Anyone who’s tried to make a living as a writer likely knows all-too-well the pain of rejection. You spend months, maybe years, crafting your first novel, pouring your heart and soul into your work and praying this book will be your ticket to the success you’ve always dreamed about. You send your manuscript off to literary agents and book publishers, so full of hope and promise. And then … you discover the heartbreaking letdown of your first rejection letter. The more of these letters you receive, the more you begin to doubt yourself, until finally, you reach the moment you’ve always dreaded — the moment where you have to ask yourself if maybe it’s time to let go of that dream.

This is the place struggling 30-something writer Rory Jansen (Bradley Cooper) has reached. He’s dreamed of becoming a writer for a long time, but when he finally finishes his novel, he’s informed it is well-written but just not publishable. Scores of rejection letters follow as he tries to send his novel off to other publishers, and he feels his life and his dreams slowly beginning to unravel. He’s just about to give up when he happens upon an intriguing but ethically questionable opportunity.

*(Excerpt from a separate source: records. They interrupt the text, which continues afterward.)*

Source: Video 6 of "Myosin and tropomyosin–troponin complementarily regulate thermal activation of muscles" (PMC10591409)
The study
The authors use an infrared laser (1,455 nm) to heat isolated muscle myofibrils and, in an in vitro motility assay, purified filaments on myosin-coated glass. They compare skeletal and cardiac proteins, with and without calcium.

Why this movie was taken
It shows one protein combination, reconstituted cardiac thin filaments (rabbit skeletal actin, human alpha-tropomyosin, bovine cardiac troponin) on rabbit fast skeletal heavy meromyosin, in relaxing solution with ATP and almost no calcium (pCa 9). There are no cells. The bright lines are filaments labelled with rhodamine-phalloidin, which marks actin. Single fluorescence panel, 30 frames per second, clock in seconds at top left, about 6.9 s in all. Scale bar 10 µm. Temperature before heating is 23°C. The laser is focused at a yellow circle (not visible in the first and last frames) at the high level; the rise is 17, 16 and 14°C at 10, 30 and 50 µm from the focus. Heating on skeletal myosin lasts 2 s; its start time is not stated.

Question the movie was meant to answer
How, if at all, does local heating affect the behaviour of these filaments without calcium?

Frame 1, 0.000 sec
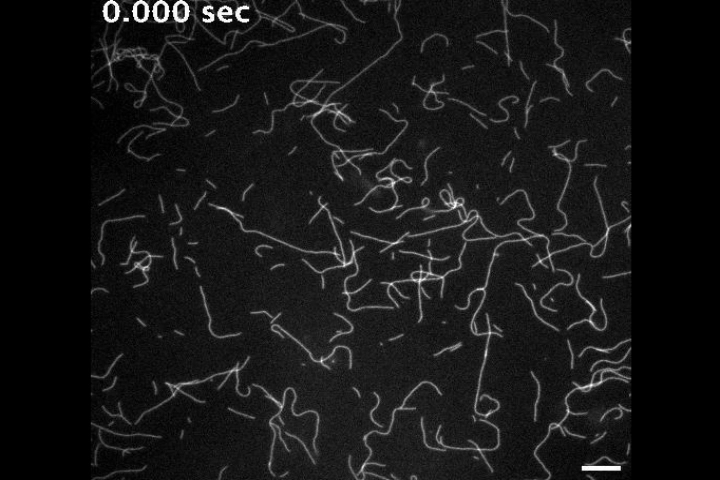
The filaments here are rebuilt cardiac thin filaments: actin strands carrying tropomyosin along their length, with a troponin complex about every 38 nm. They lie on a lawn of skeletal heavy meromyosin, the two-headed motor fragment of myosin, which is unlabelled. With ATP present, these heads can hydrolyse it and push actin along the glass. In muscle, calcium binding to troponin C normally permits this, by releasing troponin I from actin so that tropomyosin can shift away from the myosin-binding sites. At pCa 9 the troponin C regulatory site should be empty, so most filaments should be switched off even though the motors have fuel. The experiment asks whether warmth alone can loosen this block.

At 23°C, before any visible laser mark, rhodamine-phalloidin shows many intact filaments, from short fragments to strands tens of micrometres long, often bent, looped or crossing. They are sharp along most of their length, so they lie close to the surface, probably held by brief, weak contacts with myosin heads that do not add up to sliding. Their bends could be left from how they landed, and one frame cannot show whether they move. The off state is therefore an expectation from the calcium level, to be tested against the next frames.

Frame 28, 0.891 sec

He finds a manuscript inside an antique briefcase his wife (Zoe Saldana) purchased for him on their honeymoon in Paris. The author didn’t place his or her name on the manuscript, but the minute Rory starts reading it, he realizes it’s brilliant. He ends up retyping the novel, just to see what it would feel like to write those words, and then his wife reads it, mistaking it for his own and urging him to try to get it published. Though he knows deep down it isn’t right, Rory markets the manuscript as his own, and he becomes a literary sensation. He keeps trying to bury his lingering guilt, and he almost succeeds until one day he meets a mysterious elderly man (Jeremy Irons) who wants to tell him a story — the story of how he is the actual author of Rory’s book, and about the heartbreak that drove him to write the words in that book. Now Rory is faced with a terrible choice: Does he tell the truth and ruin his own career, or does he continue to carry this horrible secret, knowing the pain his lie has caused the book’s real author?

“The Words” weaves several story lines together, using an author (Dennis Quaid) who may also be guilty of plagiarism to narrate Rory’s story, as well as the old man’s story through flashbacks. Although it’s not a flawless film, I did enjoy it, and it has an interesting narrative concept.

The film makers have assembled a strong ensemble cast that includes Bradley Cooper, Jeremy Irons, Zoe Saldana, Dennis Quaid, Olivia Wilde and Ben Barnes. Cooper turns in a fine, understated performance here as Rory. His character smiles and tries to go through the motions, but you can always see the lingering pain in his eyes that shows what keeping this secret has cost him. Irons also is excellent in his role as the unnamed “Old Man”; he tells his story with such power and conviction that it commands Rory’s attention, and it will command the audience’s attention, as well. Ben Barnes does a nice job as a younger version of the “Old Man,” beginning the tale with a sense of wide-eyed, innocent charm and then slowly losing that idealism as life strips away his dreams. The parts where Jeremy Irons is telling his character’s story, and the flashbacks to World War II era France, are the strongest parts of the movie, along with the interactions between Rory and the Old Man.

The film’s weak link is probably the plot thread involving Dennis Quaid as the author Clay Hammond and Olivia Wilde as his very persistent fan. Although this plot thread is intended to tie the rest of the story together, upon reflection I felt this particular story line wasn’t really necessary, and it detracts from the power of Rory and the Old Man’s stories. I do like complex plots that blend multiple layers of narrative together, but I think in this case, less would have been more. Rory and the Old Man are the most compelling characters in the film, and I wish the film makers had kept the focus on them. Cutting out the Dennis Quaid/Olivia Wilde plot line also may have given the film makers more time to show Bradley Cooper and Jeremy Irons’ characters interacting, and tell how Rory’s final decision regarding what to do about the Old Man’s revelation impacts his life and his long-term career as a writer.